因为倘若这皇都的天儿真的变了,他必须要给自己留后路。
薛太尉正忧心此事之际,愚蠢的安阳郡主便来了,其实薛太尉的官职绝对在已故的靖王之上,但是薛太尉没有卖弄权势,而是低调的亲自出堂迎接安阳郡主。
“郡主前来,可是有什么要紧事和我商议,请郡主上座。”薛太尉道。
安阳郡主便将她的计策说给了薛太尉听,毕竟靖王爷生前一直和薛太尉交好。
安阳郡主所说之事,自然就是用美色勾引信陵王,然后暗中离间信陵王和王妃的感情,让信陵王妃一辈子都活在痛苦中。
薛太尉根本就没有耐心听这些妇人之见,真是愚昧愚蠢到极致。
安阳郡主却说的信誓旦旦,说自己已经和姐姐通信了,希望薛太尉也能在其中助自己一臂之力。
薛太尉想都没想直接拒绝,毕竟在他眼里这种女人间的美色勾引实在拿不上台面,并且一个女人能成什么气候。哪怕成了气候,又怎么保证那女人一辈子为他卖命,俨然夫妻床榻间的感情更深。
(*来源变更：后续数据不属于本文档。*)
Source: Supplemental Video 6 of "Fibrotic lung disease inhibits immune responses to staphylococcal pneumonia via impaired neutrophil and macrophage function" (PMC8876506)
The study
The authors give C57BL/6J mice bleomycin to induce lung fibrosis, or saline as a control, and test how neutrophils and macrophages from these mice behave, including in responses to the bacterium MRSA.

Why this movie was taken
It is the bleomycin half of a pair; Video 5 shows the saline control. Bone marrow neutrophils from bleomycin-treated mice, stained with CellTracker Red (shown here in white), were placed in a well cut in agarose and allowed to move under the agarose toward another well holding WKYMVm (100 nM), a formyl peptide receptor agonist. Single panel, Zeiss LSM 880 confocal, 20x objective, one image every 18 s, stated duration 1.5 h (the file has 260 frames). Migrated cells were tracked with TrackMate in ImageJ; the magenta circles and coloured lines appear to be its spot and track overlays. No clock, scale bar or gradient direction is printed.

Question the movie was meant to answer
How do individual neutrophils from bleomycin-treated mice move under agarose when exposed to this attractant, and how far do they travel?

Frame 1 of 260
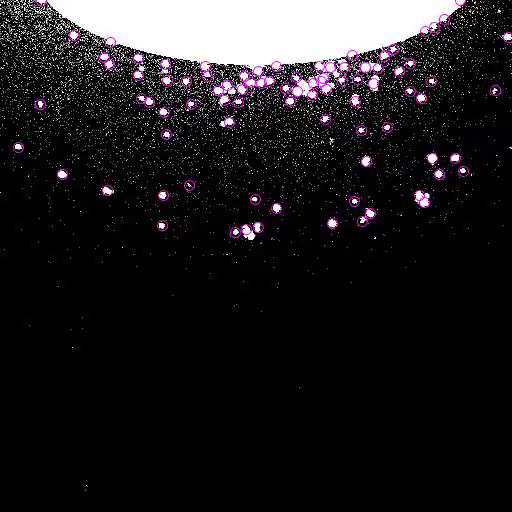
Neutrophils from bleomycin-treated mice are beginning this recording mostly at the rim of their loading well, with a minority already out under the agarose. The saturated arc marks the well, but its smooth, fixed outline recurs in the saline companion and is probably a mask drawn over it, so nothing inside it reports cells. To leave the well, a neutrophil must squeeze between gel and substrate, flattening into a crawl.

In other work, WKYMVm binds the Gi-coupled receptors Fpr1 and Fpr2. Their signalling, through Gβγ, PI3K and Rac, builds branched actin at the front, while RhoA and myosin contract the rear. Small differences in receptor occupancy across the cell bias its direction, and neutrophils can relay the signal by releasing LTB4 (PMC8262914). The experiment asks how well marrow neutrophils do this after lung injury, since bleomycin could alter them before they ever reach the lung.

Tracked cells crowd just outside the rim, and a sparser set, some in small clusters, lies farther out, beyond which the gel is almost empty. Those outer cells probably migrated before imaging began, although spillage during loading could also have put them there. Most look compact and round, but the saturated dye signal would hide thin protrusions, and one frame cannot show which cells are moving. The attractant well is presumably across the empty gel, though its direction is not marked.

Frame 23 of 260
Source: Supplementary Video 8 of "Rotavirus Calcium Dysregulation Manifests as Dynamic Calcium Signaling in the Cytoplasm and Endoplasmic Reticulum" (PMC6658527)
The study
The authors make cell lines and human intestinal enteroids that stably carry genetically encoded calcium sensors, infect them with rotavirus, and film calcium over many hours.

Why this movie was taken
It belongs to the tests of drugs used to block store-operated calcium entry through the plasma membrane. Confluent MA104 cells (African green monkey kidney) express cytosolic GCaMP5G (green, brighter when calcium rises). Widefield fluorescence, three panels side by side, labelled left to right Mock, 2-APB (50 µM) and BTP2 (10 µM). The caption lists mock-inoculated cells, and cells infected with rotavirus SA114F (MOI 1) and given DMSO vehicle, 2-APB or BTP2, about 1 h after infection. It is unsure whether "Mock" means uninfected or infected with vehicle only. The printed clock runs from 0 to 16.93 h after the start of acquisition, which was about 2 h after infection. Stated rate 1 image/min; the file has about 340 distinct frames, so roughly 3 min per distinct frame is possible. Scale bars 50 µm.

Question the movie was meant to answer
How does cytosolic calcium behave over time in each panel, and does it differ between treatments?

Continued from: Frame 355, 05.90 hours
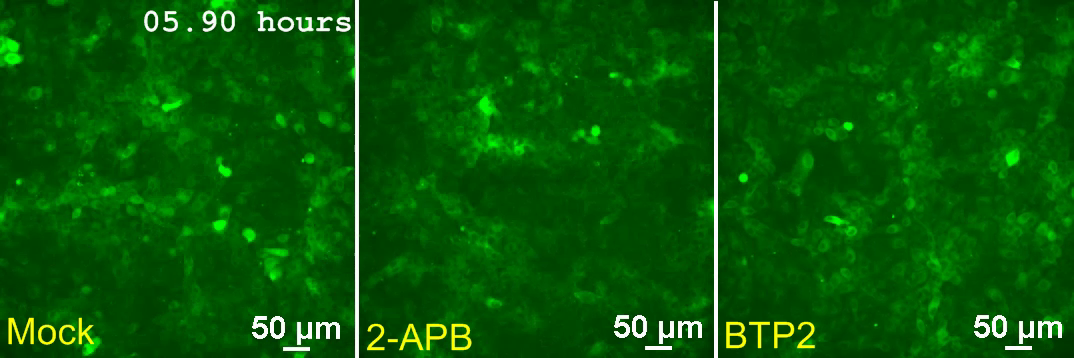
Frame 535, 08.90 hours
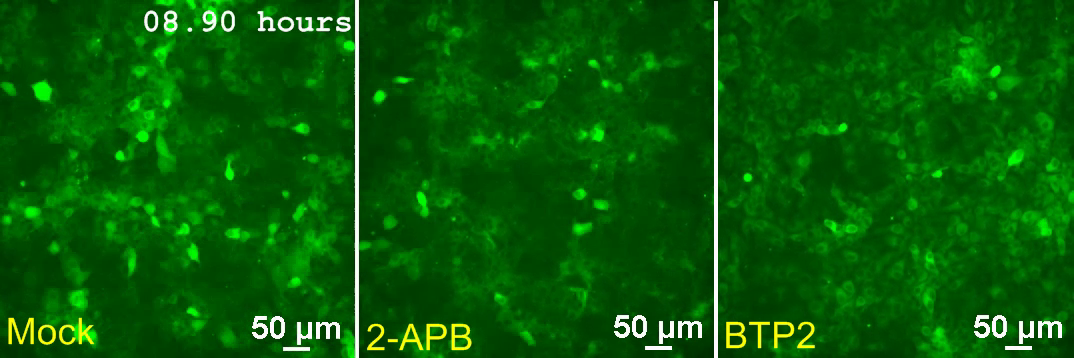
The Mock sheet now signals from several places in every sampled image, and some cells no longer return to rest. About 11 h after infection, two groups, one in the lower middle and one near the lower right edge, fire at 8.67 h and again at 8.83 h. A central group fires at 8.77 and 8.87 h, so clearance and store refilling still work in many responders. A chain of compact cells stays bright throughout 8.67-8.90 h. A persistent ER leak with continued entry, as NSP4 would cause, could hold calcium high there, but cell damage or concentrated sensor could look similar. The teardrop-shaped cell with a thin process is a warning: it has been just as bright since the first image, before much NSP4 could be made, so steady brightness alone is not evidence of infection.

2-APB cells make waves at more than half the Mock rate between 6 and 8 h, then begin to slow. BTP2 cells are no longer silent. One cell near the field edge pulses from 6.5 h on a rising baseline and is mostly high by about 7.5 h. At 7.43 and 7.63 h a few adjoining cells fire with it, about 70 µm across, and recover by the next image. Release and short-range recruitment therefore still occur under BTP2, but no wide wave follows.

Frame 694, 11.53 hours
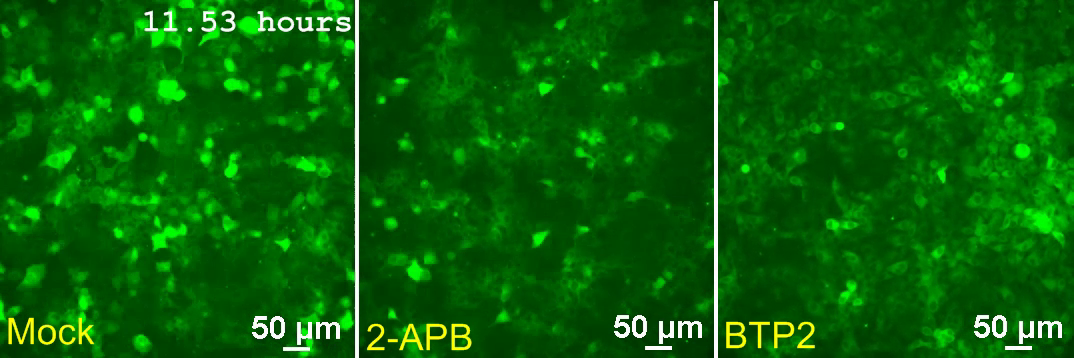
The Mock sheet has moved further, from discrete waves on a quiet background to signalling layered over many cells that stay high. About 13.5 h after infection, its compact clusters remain bright through 11.30-11.53 h, as expected if accumulating NSP4 leaks ER calcium and entry persists, though sensor build-up or damage could contribute. Other cells still clear quickly: a strong group about 120 µm across in the lower middle rises at 11.43 h and has largely subsided by 11.47 h, when a partial ring and a lower-left group are active; both fade by 11.53 h. Wave activity is near its highest.

The 2-APB sheet has diverged: its waves, nearly as frequent as in Mock a few hours earlier, have dropped to a handful per hour, leaving mostly single-cell pulses, and far fewer cells stay high. The drug may be depleting stores by slowing refilling, or infected source cells may have been lost.

BTP2 cells still show no wide wave, but the edge cell that began pulsing at 6.5 h keeps fluctuating until about 10.8 h and then stays high. From 10.8 to 11.2 h a cell next to it pulses several times with it, settles, then brightens slowly. That side of the sheet grows steadily brighter, consistent with slow calcium or sensor accumulation. This escalation makes an uninfected Mock unlikely.

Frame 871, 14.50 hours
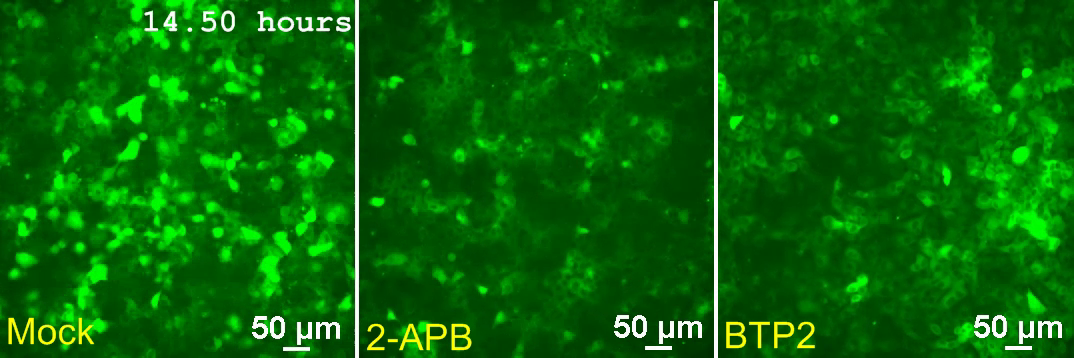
About 16.5 h after infection, the Mock sheet divides more clearly into two cell states. Many more compact cells, including a central network, stay high in every sample from 14.27 to 14.50 h; lastingly bright area has grown from about 5 to 12% of the sheet since 11 h, as expected if NSP4 leak and continued entry outrun the pumps; rounding and sensor build-up probably add to their brightness. Broader, flatter cells between them still pulse and recover. One angular cell or pair is high at 14.27, 14.37 and 14.43 h but dim in between, so it refills and refires within minutes. Waves have fallen to about half their peak rate, and activity comes mostly as small, irregular groups, perhaps because persistently high cells cannot relay a wave.

2-APB cells still pulse singly or in pairs, with few staying high, so dampening persists. BTP2 cells hold a strengthened, steady signal on one side, and many pulse alone. One angular edge cell has fired about 18 times since 12.2 h, most recently at 14.23, 14.37 and 14.50 h, roughly every eight minutes, so its stores refill despite the drug. Cells near it and on the opposite side also pulse. BTP2 therefore seems to limit the spread of signals more than a cell's ability to release calcium repeatedly.

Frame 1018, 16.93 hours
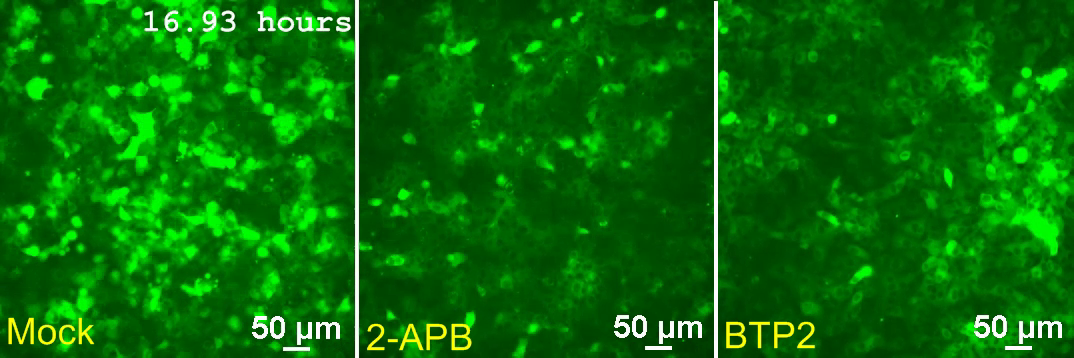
About 19 h after infection, most of the Mock sheet's bright cells hold their signal through 16.70-16.93 h, consistent with NSP4 leak and entry outrunning the pumps; they now cover about a fifth of the sheet. Saturated signal could hide pulses within them. Flatter cells between them still fire and recover: one near the central network peaks at 16.73 h and dims by 16.77 h, several more rise at 16.87 h, and one rises at 16.93 h beside the persistently bright elongated cell. A bright cell or cluster in an area dim at 14.50 h has a beaded margin, probably blebbing from injury, so some steady brightness may reflect dying cells.

2-APB cells still pulse singly or in small groups, and only about 3% of their sheet stays bright. BTP2 cells pulse more often than before: the angular edge cell fires again at 16.73 and 16.77 h, and others fire alone at 16.80 and 16.87 h. Only once, at 15.33 h, does a small group of adjoining BTP2 cells about 110 µm long rise together. Yet about 10% of this sheet stays bright, more than under 2-APB. So BTP2 goes with the strongest loss of waves and 2-APB with the weakest sustained rise. Store-operated entry could support both, but infection levels were not measured here.

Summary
MA104 cells keep cytosolic calcium low by pumping it into the ER and out of the cell, and GCaMP5G reports failures of that balance. At first (0-0.3 h) all three sheets mostly rest, with isolated, quickly cleared pulses in Mock and 2-APB. Mock cells fire a first small edge-cut group at 0.70 h and clear waves from 0.97 h. The border of one wave advances about 30 µm between 1.40 and 1.43 h, and rings at 1.53, 3.20 and 4.33 h show centres clearing behind a moving front, as expected of a diffusing messenger such as ADP that triggers ER release. The same cells can re-fire within six to eight minutes. Signalling is almost continuous by 5.67-5.90 h and waves are most frequent at about 10-12 h; from 8.67 h a growing set of compact cells stays high, and waves then wane. Accumulating NSP4, leaking ER calcium while entry continues, would explain this, although sensor build-up and injury could add brightness. 2-APB cells make waves from 1.30 h, as large as those in Mock and more than half as frequent between 6 and 8 h, but these fade after about 8 h and few cells end persistently high. BTP2 cells are quiet until about 6.5 h, then pulse singly or in groups of a few cells, never in a wide wave.

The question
The movie answers this in good part. In Mock, calcium goes from isolated pulses to recurring waves, then to dense activity with lastingly bright cells over about 23% of the sheet. 2-APB cells keep waves of up to about 300 µm for hours (1.57, 4.50, 5.73 h), lose most of them after 8 h, and end with about 3% lastingly bright. BTP2 cells pulse late and locally, with one group above 100 µm (15.33 h), but about 10% of their sheet, mainly on one side, ends bright. So the treatments differ in kind: BTP2 goes with the strongest loss of waves, 2-APB with the weakest sustained rise. Mock is most likely infected with vehicle only: in two other movies of this study, mock-inoculated cells stay dim for 11-16 h, with only occasional single cells or small groups and no escalation. With one field per condition and no measure of infection, drug effect is not proven.

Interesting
1. A BTP2 cell pulses from 6.5 h on a rising baseline, stays mostly high from about 7.5 h and steadily so from about 10.8 h; a few neighbours within about 70 µm fire with it at 7.43, 7.63 and 10.8-11.2 h. Another BTP2 cell fires about every eight minutes from 12.2 h. Release and refilling therefore survive, while wide spread does not. In other work, infected cells lacking IP3 receptors still spike but make no waves (PMC10790754), so BTP2 might act on the wave pathway as well as on refilling. This is tentative; test with added ADP under BTP2, NSP4 staining and a calcium re-addition assay of the block.

2. Mock waves return to the same cells: the 3.20 h patch re-fires at 3.30 h and the 3.53 h patch at 3.67 h, with almost complete overlap and rest in between. A fixed source probably releases repeated pulses of messenger. Many waves stop at 120-200 µm, though some exceed 300 µm (2.53 h). I am confident of the pattern, but not of ADP. Test with apyrase, P2Y1 blockers, gap-junction blockers and faster imaging.

3. Waves and sustained elevation come apart: 2-APB keeps early waves but has few lastingly bright cells, while BTP2 loses waves but keeps more. They may depend differently on entry, or infection may differ between fields. Steady brightness is also an imperfect measure, since one teardrop-shaped Mock cell is bright from the first image. Test with Orai1 knockout, infection counts and a ratiometric sensor.

“薛伯伯,父亡死前说,他最器重的人是您,说任何危难时候都可以找您来商议,请薛伯伯为父亡报仇。”安阳郡主见血太尉不同意,马上哭了起来。
这时,不远处的小花园里忽然传来嬉笑声,薛太尉有些厌弃这个安阳郡主,他假装被笑声吸引,转头看去后花园,竟看见了他的幺女薛心芯正在花园里玩闹。
薛心芯年方17,青春貌美,父亲贵为太尉,又是圣上心腹,所以每天上门提亲的人不计其数,怕是要将这个太尉府的门槛都要踏碎了。